Livestock wandering on to roads in pastoral regions, which span over 890,000km2 of Western Australia, can be a serious road safety issue for drivers, especially at dusk and dawn.  Pastoral leases are leases over Crown land, which gives the lessee the right to graze authorised livestock on the natural vegetation.

We have the following statewide data:

  • 600 animal strikes sourced from police reports (2013-2019)
  • 5391 animal strikes recorded where animal carcasses have been removed from the road, including 4619 cattle, with the remainder including sheep, goats, horses, and non-native animals such as cats

The ‘Animal Hazard Mitigation Program’ was established in 2013 to target sections of the road network with a high animal collision risk.  Since then, a number of strategies have been developed to improve safety and awareness, including:

  • Installing grids on road reserve fence lines
  • Moving watering points further back from the road-side
  • Installing one-way cattle gates
  • Improving warning signs and fencing standards
  • Assisting with funding for new and replacement fencing at “hot spot” areas

The decision to contribute to the installation of fencing is currently based on whether the area in question has a level of cattle strike which exceeds 0.25 strikes/km/3 year period.  This is a lag indicator and we’d like to explore more proactive solutions as opposed to waiting for hotspots to develop.  For example, if a pastoralist informed us that they were going to re-stock adjacent to a road, it wouldn’t be identified as a hotspot because there would be no animal strike history, so our decision making about whether to invest in animal strike reduction strategies is largely subjective.
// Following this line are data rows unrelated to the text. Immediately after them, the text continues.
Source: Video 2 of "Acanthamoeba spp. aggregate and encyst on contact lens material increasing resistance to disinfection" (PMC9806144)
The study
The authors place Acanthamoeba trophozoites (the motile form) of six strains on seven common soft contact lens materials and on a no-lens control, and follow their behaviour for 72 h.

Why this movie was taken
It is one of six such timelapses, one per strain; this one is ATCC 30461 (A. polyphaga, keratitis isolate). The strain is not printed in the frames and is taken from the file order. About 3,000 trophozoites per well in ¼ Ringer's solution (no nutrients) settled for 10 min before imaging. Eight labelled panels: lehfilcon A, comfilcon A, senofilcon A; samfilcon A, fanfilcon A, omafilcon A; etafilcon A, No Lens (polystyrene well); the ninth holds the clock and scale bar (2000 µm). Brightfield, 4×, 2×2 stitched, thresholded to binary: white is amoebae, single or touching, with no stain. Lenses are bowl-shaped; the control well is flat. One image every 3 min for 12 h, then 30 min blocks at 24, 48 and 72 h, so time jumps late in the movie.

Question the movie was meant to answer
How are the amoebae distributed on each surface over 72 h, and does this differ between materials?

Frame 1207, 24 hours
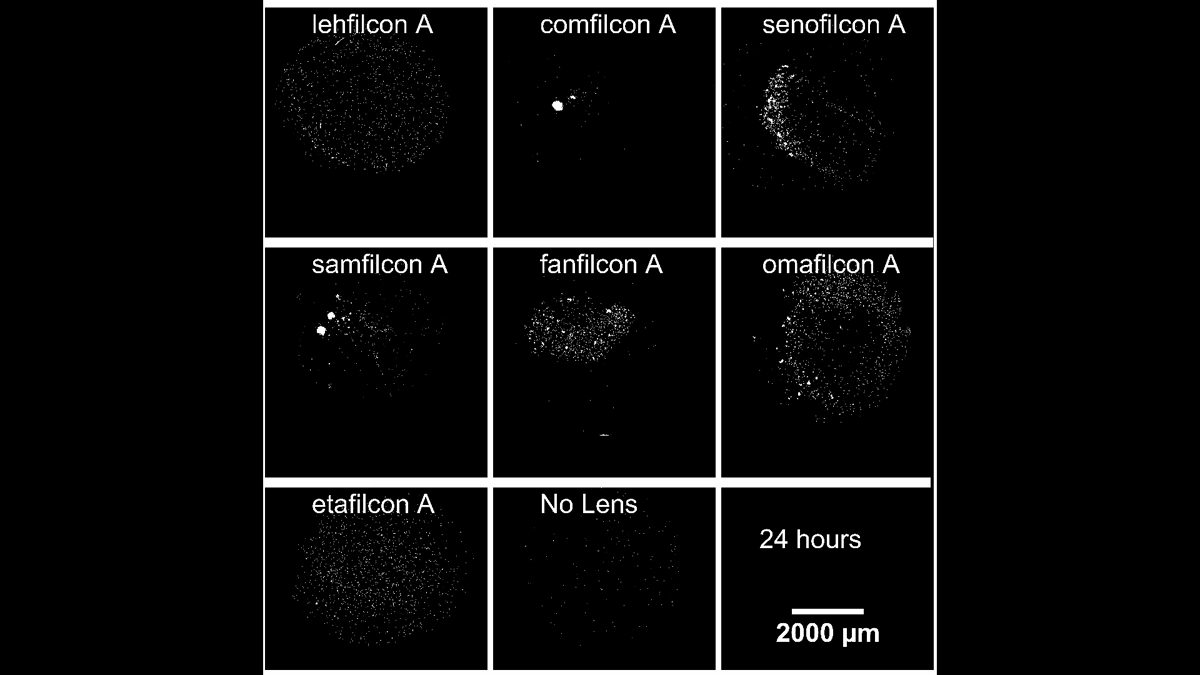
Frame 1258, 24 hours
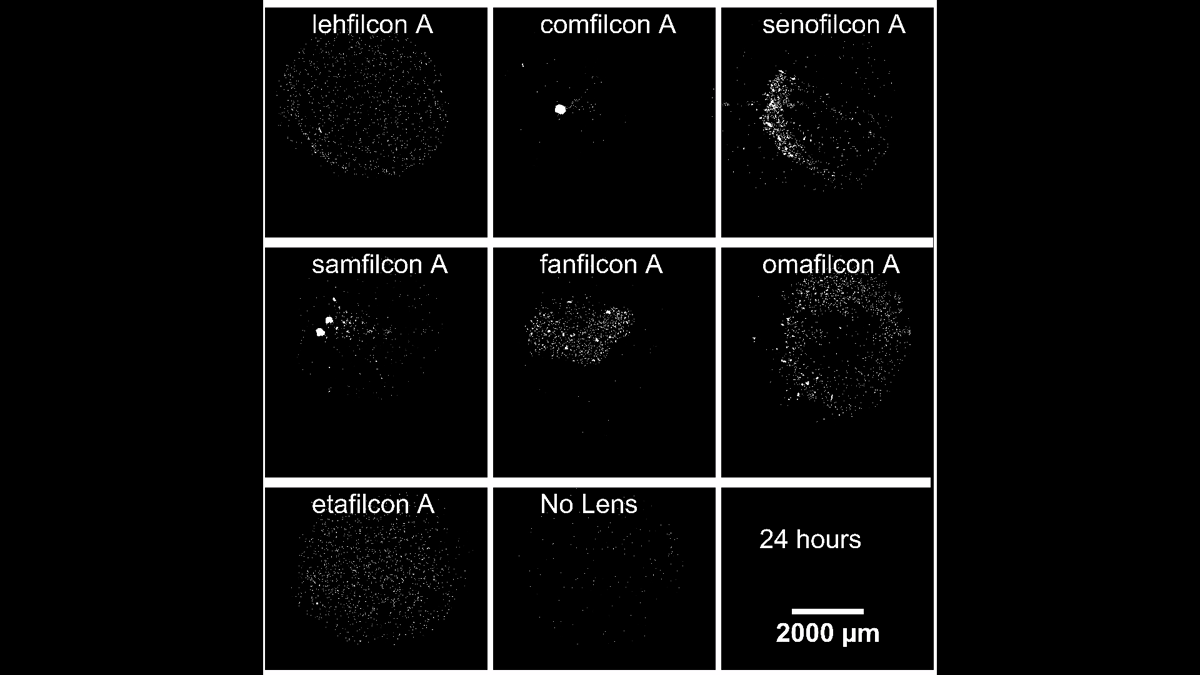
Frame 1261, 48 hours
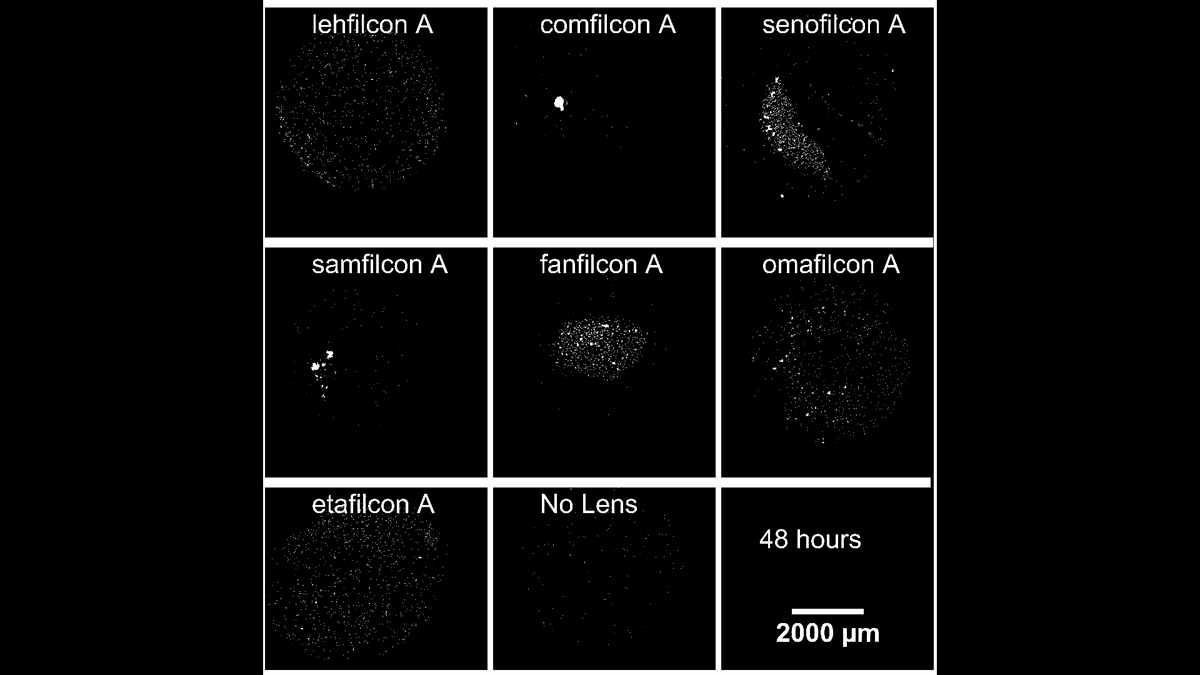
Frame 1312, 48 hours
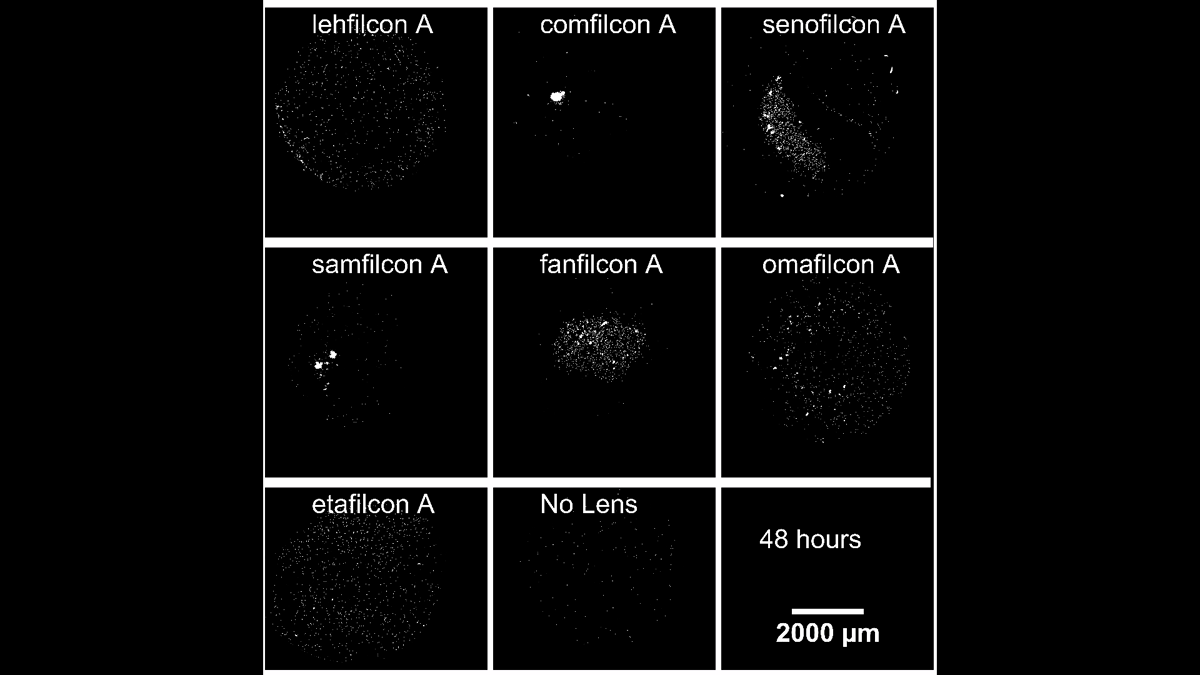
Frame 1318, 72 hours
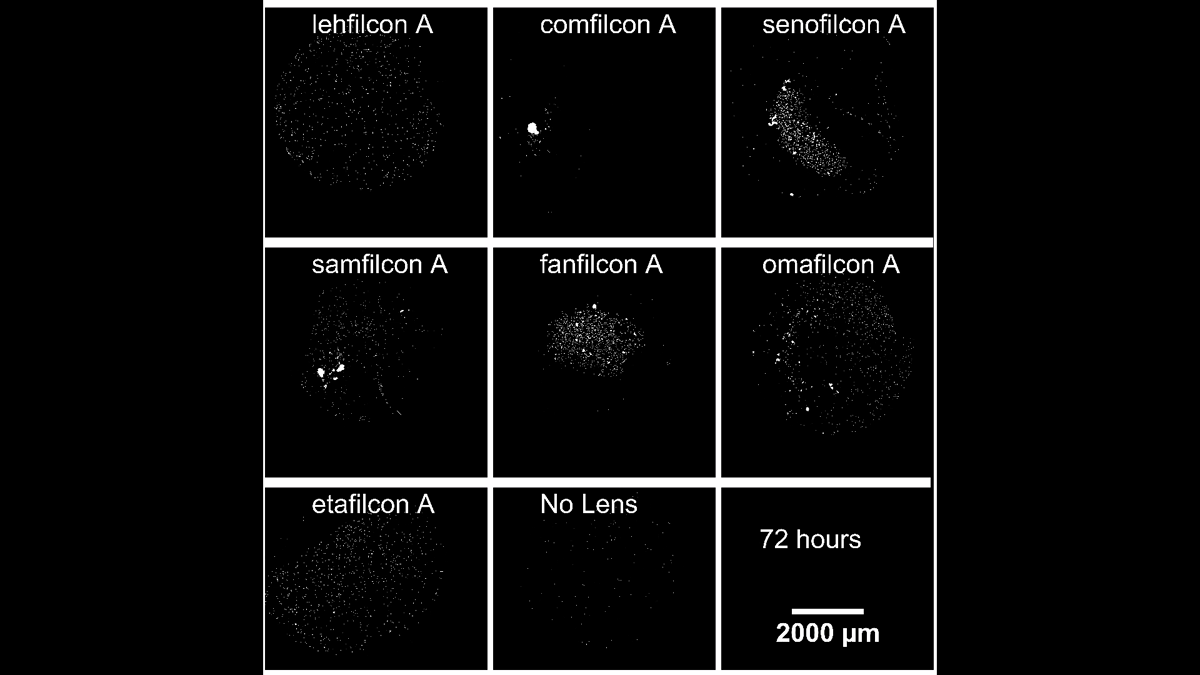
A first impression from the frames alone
An amoeba aggregate appears to turn in one sense (clockwise) at 24, 48 and 72 h. A bud at 24 h and a lobe at 48 and 72 h all travel clockwise around a body of roughly constant size; at 48 h the lobe covers about 270° in 30 min. Clockwise each time is unexpected for an unordered clump. It could be persistent collective rotation from coordinated crawling, streaming of edge cells, or a passive spin of a loosely attached mass. Starved Acanthamoeba are not generally described as forming rotating collectives. It is one aggregate sampled three times, so consistent handedness could be chance.

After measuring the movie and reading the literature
One starved amoeba clump spins for hours
One clump of starved Acanthamoeba on a contact lens, out of 60 clump tracks scored, turned bodily clockwise for hours and again at 48 and 72 h while its surroundings did not turn with it; what drives the turning was not tested.

What cannot be tested comes first. These are silhouettes of a single aggregate, with no beads, labelled cells or inhibitor, so the cause of the motion is open.

The first reader saw a lobe go clockwise round an amoeba clump in three samples. One sample is clear, one partial, one fails. At 48 h all ten steps are clockwise, 261° in 30 min; with the lobe masked, the rest of the outline turns by similar steps, so the outline turns as a whole. At 72 h nine of ten steps are clockwise, but the lobe first swings anticlockwise while the clump moves 11 px and three of six other panels shift by 1-4 px. At 24 h a small clump comes in radially and merges; no block-wide rotation is measurable.

Better evidence lies in the continuous 3-min record. At 5-6 h the angle grows in proportion to lag, 12° per 3 min, far above shuffled controls. Over the 0-12 h track, clockwise steps outnumber anticlockwise ones 127 to 39. Against this, the outline becomes nearly round after about 6.5 h, correlations fall, only two 30-image windows pass a strict coherence rule, and the sum of about four turns is approximate.

The lens or image did not turn: surroundings stay at zero angular shift at 5-6 h and 48 h, though the inner ring peaks at +9° at 72 h. Nor is rotation general. Among 60 tracks in five movies, one survives correction; three others reach p<0.05, about what chance gives, and all three are anticlockwise. A Video 1 omafilcon clump sums to two anticlockwise turns but loses coherence beyond 6 min. Handedness as a trait is unsupported.

Active crawling by rim or underside cells is my preferred cause (about 50%). Rim speeds of about 12 and 19 µm/min fall within published crawling speeds; the lobe tip, about 40 µm/min, does not unless carried. A loosely attached body spun by stage-driven or convective flow (about 30%) is not excluded, because adherent amoebae do not trace flow.

The source paper shows this clump as stills (Figure 2D) and, in the passages and Figures 1, 2, 3 and 6 examined, says nothing of rotation; Figures 4 and 5, other strains, remain unopened. Rotation is known in Dictyostelium mounds and epithelial discs; my searches found none for Acanthamoeba. What is new is one recorded case. Beads and labelled cells at 10-20x, with and without actin inhibition, over many aggregates, would decide it.

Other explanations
1. Passive spin of a loosely attached body by stage-driven swirl or convection, about 30%. For: each well is visited every 3 min by a motorised stage, bowl-shaped lens, nearly round body, the 11 px move at 72 h. Against: surroundings do not circulate and other aggregates do not turn persistently. Not excluded: adherent amoebae do not trace flow, and each lens may hold its aggregate differently. Needs beads; cannot be run.
2. Lopsided pushing by amoebae joining or leaving on one side, about 12%. For: a trail lies to the east/south-east. Against: same sense over hours and at 48 and 72 h.
3. Moving outer cells over a still core, about 6%. At 48 h a lone lobe sliding round a fixed outline is rejected, but silhouettes cannot exclude a rotating shell.
4. Lens, image-registration or threshold artefact, about 2%. Against: surroundings static in angle at 5-6 h and 48 h; panel shifts are 0 px from 1327 on.
5. Consistent clockwise handedness as a trait: not supported; other episodes go both ways.

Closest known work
Nearest, PMC9623536 (opened at passages): cells in Dictyostelium mounds rotate about the centre for about 4-6 h at about 15 µm/min. Same: amoebae in an aggregate, hours, similar speed. Differs: social amoeba with cAMP development and resolved cells.
PMC9943890 (opened at passages): T84 epithelial clusters rotate like discs, one sense kept, cw and ccw equally likely, lost above about 60 µm diameter. Differs: epithelial, and this body is about 250-350 µm.
PMC8398851 (opened at passages): single Acanthamoeba speeds; moves forward, not in circles; no aggregate rotation found.
PMC12626805 (opened by keyword): nothing on aggregates beyond a reference.
PMC9806144 (source, opened): same aggregate, rotation not described in what was read.
Left as new: a record of whole-silhouette rotation in one Acanthamoeba aggregate.
Seen in searches only, not opened: PMC9097593, PMC6079502, PMC9965617.

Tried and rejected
Lens or image rotation: rejected at 5-6 h and 48 h. Lobe crawling round a fixed outline at 48 h: rejected. 24 h as an independent example: rejected.
General rotation or handedness: rejected. Of 60 tracks of at least 20 images (some are pieces of one aggregate), 4 have p<0.05 uncorrected where about 3 are expected by chance; only the comfilcon aggregate survives correction, and the other 3 have anticlockwise net turns. Video 1 omafilcon (frames 346-511) sums to +750°, about two turns, and looks like turning in the montage, but p=0.0185 uncorrected and its lag curve breaks down (15, 30, 27, 15°), so it is a lead, not a repeat. Other sizeable but non-significant sums: -474, -306, +294, -255°.
Strict coherence: 11 of 138 windows pass, 2 of them this aggregate.
Failed runs: checks, replaced by 21-23.

Outcomes sought for the project

Our minimum criteria for success for this project would be to produce a tool (or tools) which would justify proactive investment to avoid cattle strikes, for example:

  • A predictive model – which would allow us to predict where hotspots might occur based on changes to conditions (for example changes in animal stocking in a location, traffic volume and type peak hours of travel etc.)
  • A decision tree – which would allow us to justify decisions to proactively spend money on treatments to avoid an area becoming a hotspot (e.g. if a pastoralist informs us that they are increasing animal stocks)
  • Any other approach – the above are examples only of possible approaches, we are happy to consider other approaches which meet the intent.

In addition to the above, we are happy to consider new solutions or treatments, which might alleviate the problem of cattle strikes, with the following considerations:

  • The solution would need to be acceptable to pastoralists
    • For example, some pastoralists don’t want to fence as they are then responsible for ongoing maintenance of the fence
  • The solution needs to be economically viable, recognising the relatively large geographical area and relatively low number of cattle strikes
    • For example, fencing all roads in pastoral areas is unlikely to be economically feasible
  • The solution would need to be in an area which Main Roads has some ownership/control/responsibility.
    • For example, vehicle based solutions – Main Roads has no control over what vehicles are used by the public. Given that the average age of the WA fleet is over 10 years old and that many vehicles remain in the fleet for 20 years, even if all new vehicles sold has animal detection capability (which they don’t) it would still take 20 years for this to be in the majority of the vehicle fleet.